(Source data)
Start of Block

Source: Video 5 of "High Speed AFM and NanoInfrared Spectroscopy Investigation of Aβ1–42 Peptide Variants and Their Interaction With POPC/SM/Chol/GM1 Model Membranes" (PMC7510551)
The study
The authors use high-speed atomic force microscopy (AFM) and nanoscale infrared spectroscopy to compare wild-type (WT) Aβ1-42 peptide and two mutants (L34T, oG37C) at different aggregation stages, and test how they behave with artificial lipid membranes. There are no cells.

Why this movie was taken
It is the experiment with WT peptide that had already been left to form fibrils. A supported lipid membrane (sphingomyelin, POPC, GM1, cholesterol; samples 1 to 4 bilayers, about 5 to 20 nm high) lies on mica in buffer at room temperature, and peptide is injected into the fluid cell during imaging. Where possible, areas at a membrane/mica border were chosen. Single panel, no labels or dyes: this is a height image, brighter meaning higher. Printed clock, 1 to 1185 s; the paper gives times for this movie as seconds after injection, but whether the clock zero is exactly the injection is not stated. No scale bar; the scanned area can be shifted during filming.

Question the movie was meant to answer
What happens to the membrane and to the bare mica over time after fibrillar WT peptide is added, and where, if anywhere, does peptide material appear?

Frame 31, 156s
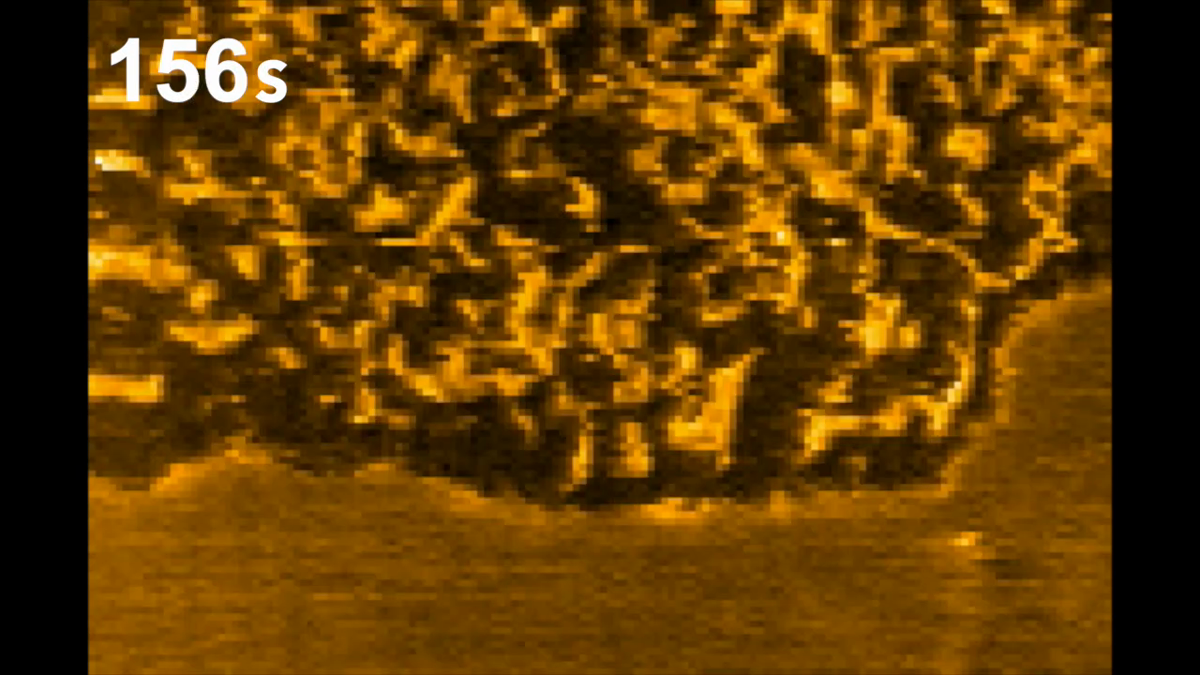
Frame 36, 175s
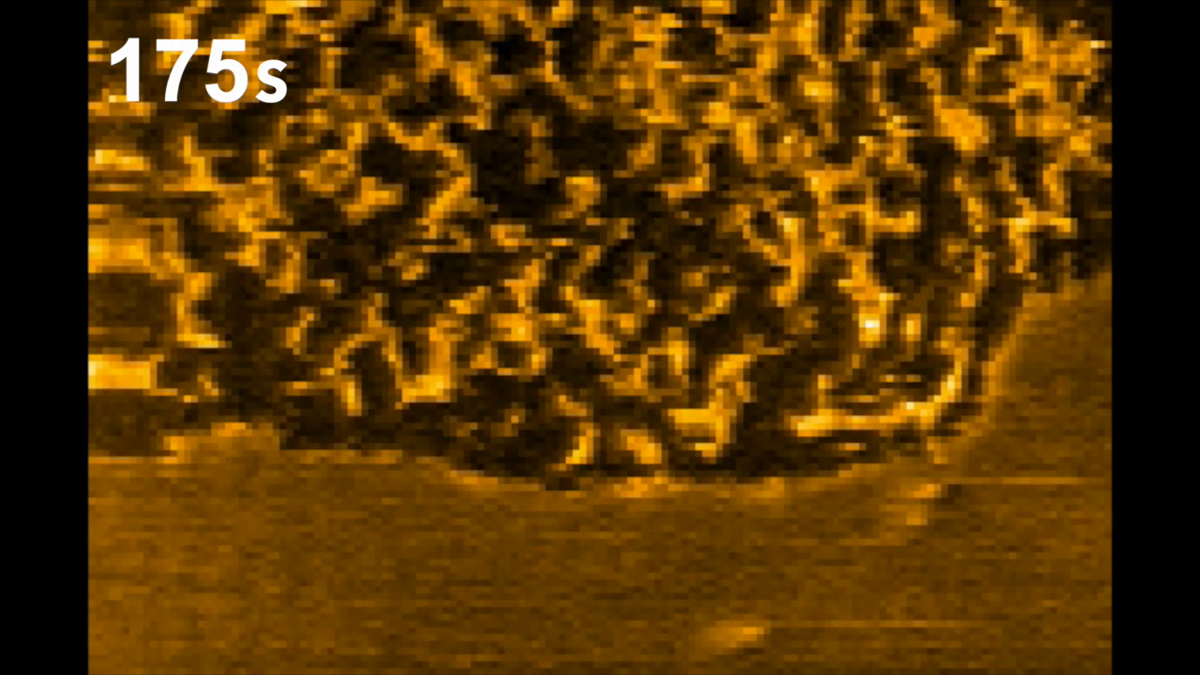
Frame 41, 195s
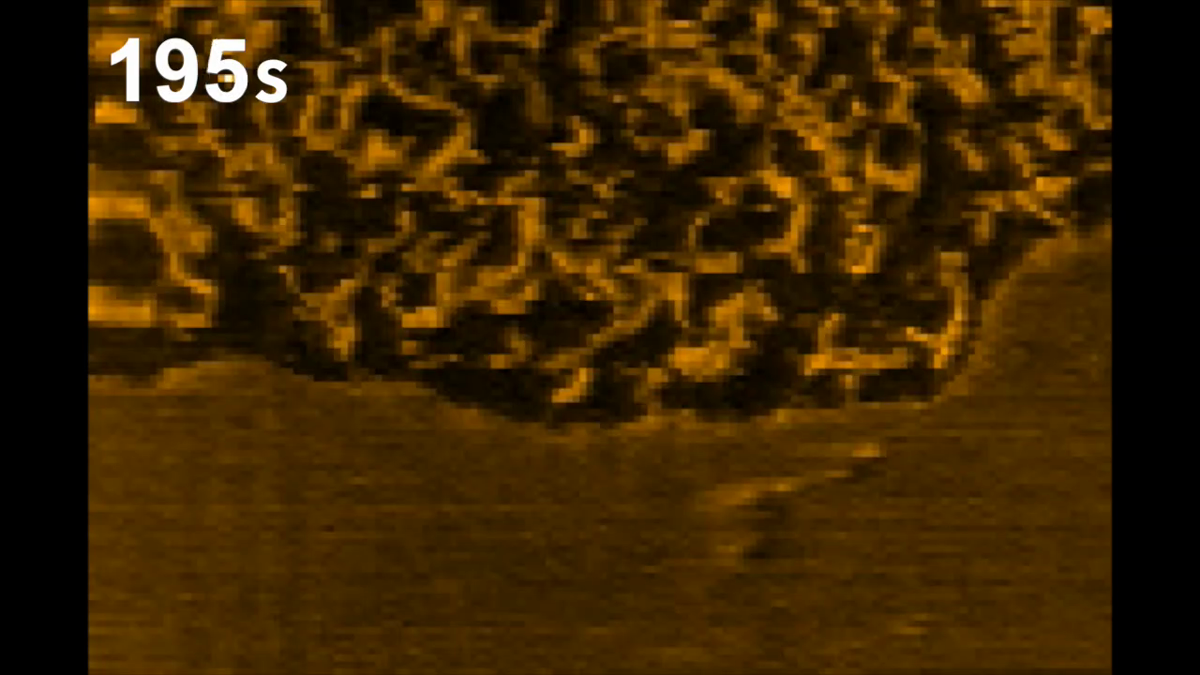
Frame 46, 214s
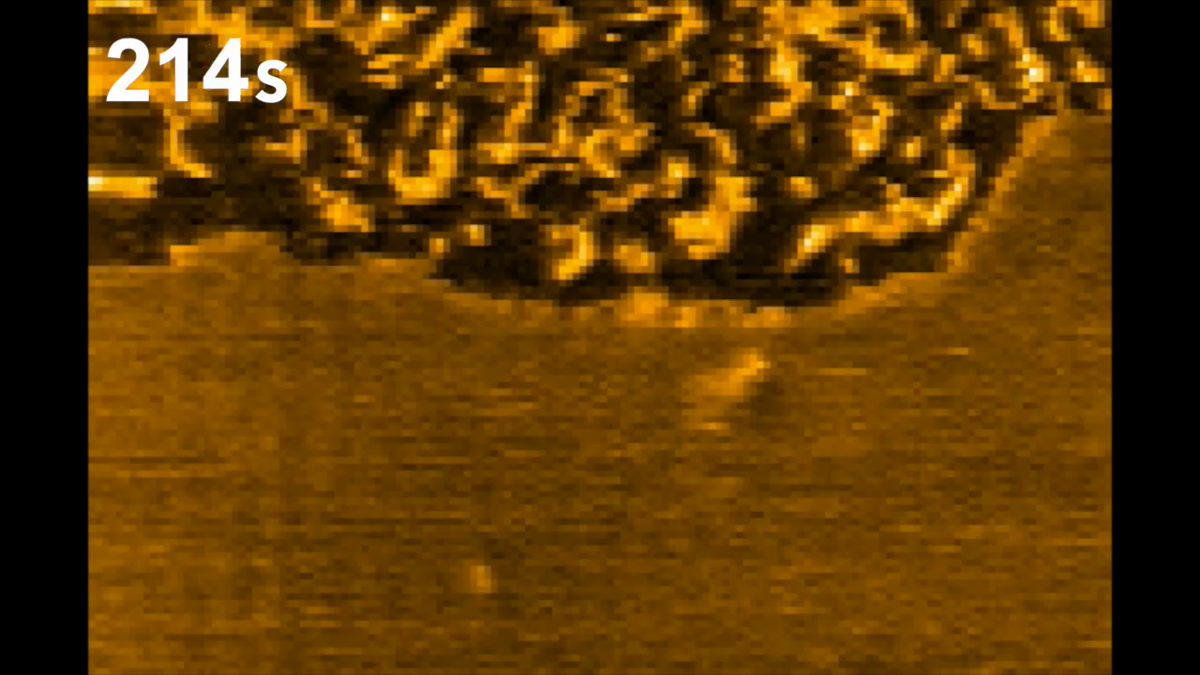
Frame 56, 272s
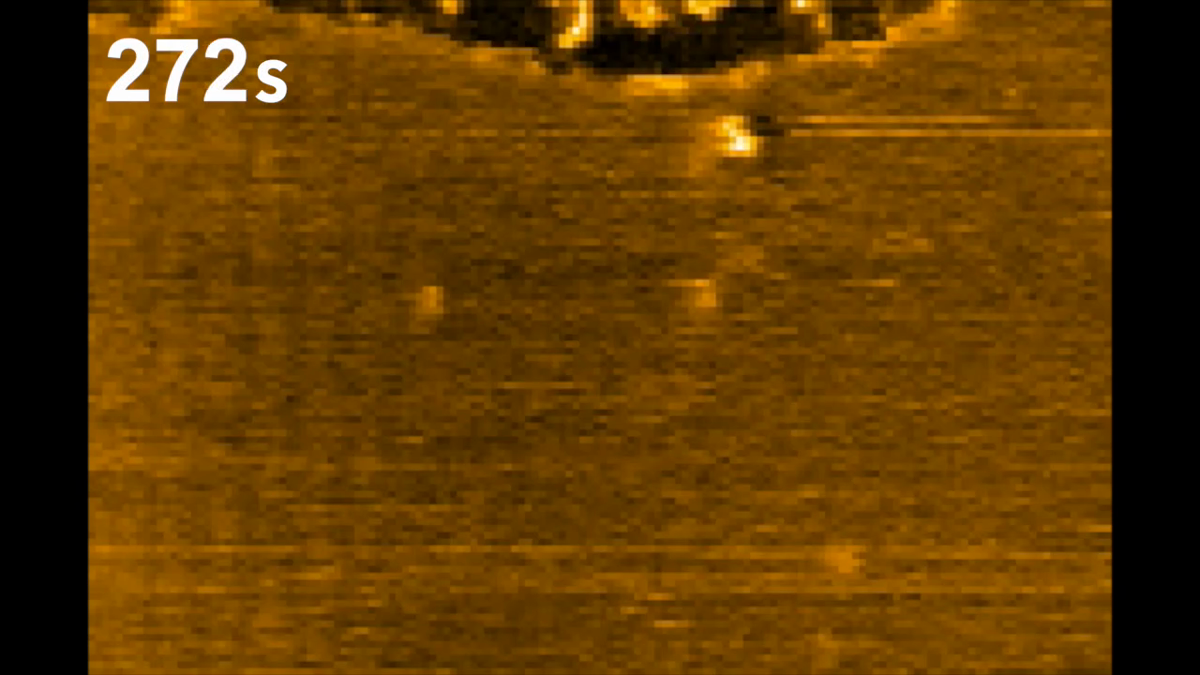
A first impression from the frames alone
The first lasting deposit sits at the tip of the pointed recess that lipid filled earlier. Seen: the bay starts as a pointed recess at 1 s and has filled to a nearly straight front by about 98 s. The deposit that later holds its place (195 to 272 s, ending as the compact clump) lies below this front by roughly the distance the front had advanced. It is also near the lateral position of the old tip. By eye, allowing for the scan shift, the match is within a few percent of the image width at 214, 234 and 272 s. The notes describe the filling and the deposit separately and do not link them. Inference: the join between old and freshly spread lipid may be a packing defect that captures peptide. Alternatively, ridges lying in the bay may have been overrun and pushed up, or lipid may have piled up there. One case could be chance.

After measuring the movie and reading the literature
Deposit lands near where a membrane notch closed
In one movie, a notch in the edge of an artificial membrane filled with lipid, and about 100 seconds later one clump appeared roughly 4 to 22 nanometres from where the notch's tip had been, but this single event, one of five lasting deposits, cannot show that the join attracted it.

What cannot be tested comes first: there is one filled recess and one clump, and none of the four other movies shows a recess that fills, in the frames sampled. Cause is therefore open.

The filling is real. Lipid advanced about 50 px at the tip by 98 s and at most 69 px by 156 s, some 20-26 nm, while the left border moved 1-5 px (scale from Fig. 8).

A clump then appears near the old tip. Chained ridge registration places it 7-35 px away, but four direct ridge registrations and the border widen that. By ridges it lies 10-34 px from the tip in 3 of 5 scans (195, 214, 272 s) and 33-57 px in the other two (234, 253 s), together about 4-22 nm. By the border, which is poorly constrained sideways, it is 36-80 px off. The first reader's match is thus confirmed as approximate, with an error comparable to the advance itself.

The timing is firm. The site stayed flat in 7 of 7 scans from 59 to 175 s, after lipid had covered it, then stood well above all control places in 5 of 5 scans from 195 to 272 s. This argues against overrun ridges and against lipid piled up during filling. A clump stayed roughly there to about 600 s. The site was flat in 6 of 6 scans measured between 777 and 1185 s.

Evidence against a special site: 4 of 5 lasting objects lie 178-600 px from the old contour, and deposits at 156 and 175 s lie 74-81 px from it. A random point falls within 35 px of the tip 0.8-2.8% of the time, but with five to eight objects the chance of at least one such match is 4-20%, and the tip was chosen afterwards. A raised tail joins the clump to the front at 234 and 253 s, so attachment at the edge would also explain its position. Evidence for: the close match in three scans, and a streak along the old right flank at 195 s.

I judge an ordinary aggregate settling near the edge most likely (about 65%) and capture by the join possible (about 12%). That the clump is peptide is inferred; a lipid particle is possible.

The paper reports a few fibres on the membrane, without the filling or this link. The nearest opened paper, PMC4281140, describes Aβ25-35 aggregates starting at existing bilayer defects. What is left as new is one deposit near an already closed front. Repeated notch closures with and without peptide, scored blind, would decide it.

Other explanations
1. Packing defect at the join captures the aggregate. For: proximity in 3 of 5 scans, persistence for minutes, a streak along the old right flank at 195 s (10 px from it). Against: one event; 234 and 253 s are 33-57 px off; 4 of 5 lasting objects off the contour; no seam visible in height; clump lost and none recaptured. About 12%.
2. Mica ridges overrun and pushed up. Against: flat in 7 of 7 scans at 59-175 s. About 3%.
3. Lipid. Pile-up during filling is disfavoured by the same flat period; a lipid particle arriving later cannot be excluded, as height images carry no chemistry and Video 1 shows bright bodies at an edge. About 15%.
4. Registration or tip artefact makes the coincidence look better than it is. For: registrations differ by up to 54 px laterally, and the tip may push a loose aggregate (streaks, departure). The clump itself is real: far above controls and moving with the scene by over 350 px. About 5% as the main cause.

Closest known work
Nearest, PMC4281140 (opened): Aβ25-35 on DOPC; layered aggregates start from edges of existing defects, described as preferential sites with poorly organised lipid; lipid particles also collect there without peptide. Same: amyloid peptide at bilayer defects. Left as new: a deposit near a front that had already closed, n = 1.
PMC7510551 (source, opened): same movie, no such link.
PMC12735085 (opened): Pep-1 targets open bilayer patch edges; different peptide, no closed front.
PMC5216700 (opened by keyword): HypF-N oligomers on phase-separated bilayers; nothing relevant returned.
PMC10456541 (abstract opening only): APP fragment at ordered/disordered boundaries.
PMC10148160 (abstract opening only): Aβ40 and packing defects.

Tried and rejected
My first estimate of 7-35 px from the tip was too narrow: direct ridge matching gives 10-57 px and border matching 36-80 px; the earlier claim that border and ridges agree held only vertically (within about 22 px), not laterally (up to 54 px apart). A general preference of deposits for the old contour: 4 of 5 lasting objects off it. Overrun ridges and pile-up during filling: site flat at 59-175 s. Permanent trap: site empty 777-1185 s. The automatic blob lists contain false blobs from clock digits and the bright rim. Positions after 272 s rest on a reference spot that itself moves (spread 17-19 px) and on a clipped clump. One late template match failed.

End of Block

To do> Exactly as they stand, the entries must be written out again, pictures excluded.

Response>
Source: Video 5 of "High Speed AFM and NanoInfrared Spectroscopy Investigation of Aβ1–42 Peptide Variants and Their Interaction With POPC/SM/Chol/GM1 Model Membranes" (PMC7510551)
The study
The authors use high-speed atomic force microscopy (AFM) and nanoscale infrared spectroscopy to compare wild-type (WT) Aβ1-42 peptide and two mutants (L34T, oG37C) at different aggregation stages, and test how they behave with artificial lipid membranes. There are no cells.

Why this movie was taken
It is the experiment with WT peptide that had already been left to form fibrils. A supported lipid membrane (sphingomyelin, POPC, GM1, cholesterol; samples 1 to 4 bilayers, about 5 to 20 nm high) lies on mica in buffer at room temperature, and peptide is injected into the fluid cell during imaging. Where possible, areas at a membrane/mica border were chosen. Single panel, no labels or dyes: this is a height image, brighter meaning higher. Printed clock, 1 to 1185 s; the paper gives times for this movie as seconds after injection, but whether the clock zero is exactly the injection is not stated. No scale bar; the scanned area can be shifted during filming.

Question the movie was meant to answer
What happens to the membrane and to the bare mica over time after fibrillar WT peptide is added, and where, if anywhere, does peptide material appear?

Frame 31, 156s
Frame 36, 175s
Frame 41, 195s
Frame 46, 214s
Frame 56, 272s
A first impression from the frames alone
The first lasting deposit sits at the tip of the pointed recess that lipid filled earlier. Seen: the bay starts as a pointed recess at 1 s and has filled to a nearly straight front by about 98 s. The deposit that later holds its place (195 to 272 s, ending as the compact clump) lies below this front by roughly the distance the front had advanced. It is also near the lateral position of the old tip. By eye, allowing for the scan shift, the match is within a few percent of the image width at 214, 234 and 272 s. The notes describe the filling and the deposit separately and do not link them. Inference: the join between old and freshly spread lipid may be a packing defect that captures peptide. Alternatively, ridges lying in the bay may have been overrun and pushed up, or lipid may have piled up there. One case could be chance.

After measuring the movie and reading the literature
Deposit lands near where a membrane notch closed
In one movie, a notch in the edge of an artificial membrane filled with lipid, and about 100 seconds later one clump appeared roughly 4 to 22 nanometres from where the notch's tip had been, but this single event, one of five lasting deposits, cannot show that the join attracted it.

What cannot be tested comes first: there is one filled recess and one clump, and none of the four other movies shows a recess that fills, in the frames sampled. Cause is therefore open.

The filling is real. Lipid advanced about 50 px at the tip by 98 s and at most 69 px by 156 s, some 20-26 nm, while the left border moved 1-5 px (scale from Fig. 8).

A clump then appears near the old tip. Chained ridge registration places it 7-35 px away, but four direct ridge registrations and the border widen that. By ridges it lies 10-34 px from the tip in 3 of 5 scans (195, 214, 272 s) and 33-57 px in the other two (234, 253 s), together about 4-22 nm. By the border, which is poorly constrained sideways, it is 36-80 px off. The first reader's match is thus confirmed as approximate, with an error comparable to the advance itself.

The timing is firm. The site stayed flat in 7 of 7 scans from 59 to 175 s, after lipid had covered it, then stood well above all control places in 5 of 5 scans from 195 to 272 s. This argues against overrun ridges and against lipid piled up during filling. A clump stayed roughly there to about 600 s. The site was flat in 6 of 6 scans measured between 777 and 1185 s.

Evidence against a special site: 4 of 5 lasting objects lie 178-600 px from the old contour, and deposits at 156 and 175 s lie 74-81 px from it. A random point falls within 35 px of the tip 0.8-2.8% of the time, but with five to eight objects the chance of at least one such match is 4-20%, and the tip was chosen afterwards. A raised tail joins the clump to the front at 234 and 253 s, so attachment at the edge would also explain its position. Evidence for: the close match in three scans, and a streak along the old right flank at 195 s.

I judge an ordinary aggregate settling near the edge most likely (about 65%) and capture by the join possible (about 12%). That the clump is peptide is inferred; a lipid particle is possible.

The paper reports a few fibres on the membrane, without the filling or this link. The nearest opened paper, PMC4281140, describes Aβ25-35 aggregates starting at existing bilayer defects. What is left as new is one deposit near an already closed front. Repeated notch closures with and without peptide, scored blind, would decide it.

Other explanations
1. Packing defect at the join captures the aggregate. For: proximity in 3 of 5 scans, persistence for minutes, a streak along the old right flank at 195 s (10 px from it). Against: one event; 234 and 253 s are 33-57 px off; 4 of 5 lasting objects off the contour; no seam visible in height; clump lost and none recaptured. About 12%.
2. Mica ridges overrun and pushed up. Against: flat in 7 of 7 scans at 59-175 s. About 3%.
3. Lipid. Pile-up during filling is disfavoured by the same flat period; a lipid particle arriving later cannot be excluded, as height images carry no chemistry and Video 1 shows bright bodies at an edge. About 15%.
4. Registration or tip artefact makes the coincidence look better than it is. For: registrations differ by up to 54 px laterally, and the tip may push a loose aggregate (streaks, departure). The clump itself is real: far above controls and moving with the scene by over 350 px. About 5% as the main cause.

Closest known work
Nearest, PMC4281140 (opened): Aβ25-35 on DOPC; layered aggregates start from edges of existing defects, described as preferential sites with poorly organised lipid; lipid particles also collect there without peptide. Same: amyloid peptide at bilayer defects. Left as new: a deposit near a front that had already closed, n = 1.
PMC7510551 (source, opened): same movie, no such link.
PMC12735085 (opened): Pep-1 targets open bilayer patch edges; different peptide, no closed front.
PMC5216700 (opened by keyword): HypF-N oligomers on phase-separated bilayers; nothing relevant returned.
PMC10456541 (abstract opening only): APP fragment at ordered/disordered boundaries.
PMC10148160 (abstract opening only): Aβ40 and packing defects.

Tried and rejected
My first estimate of 7-35 px from the tip was too narrow: direct ridge matching gives 10-57 px and border matching 36-80 px; the earlier claim that border and ridges agree held only vertically (within about 22 px), not laterally (up to 54 px apart). A general preference of deposits for the old contour: 4 of 5 lasting objects off it. Overrun ridges and pile-up during filling: site flat at 59-175 s. Permanent trap: site empty 777-1185 s. The automatic blob lists contain false blobs from clock digits and the bright rim. Positions after 272 s rest on a reference spot that itself moves (spread 17-19 px) and on a clipped clump. One late template match failed.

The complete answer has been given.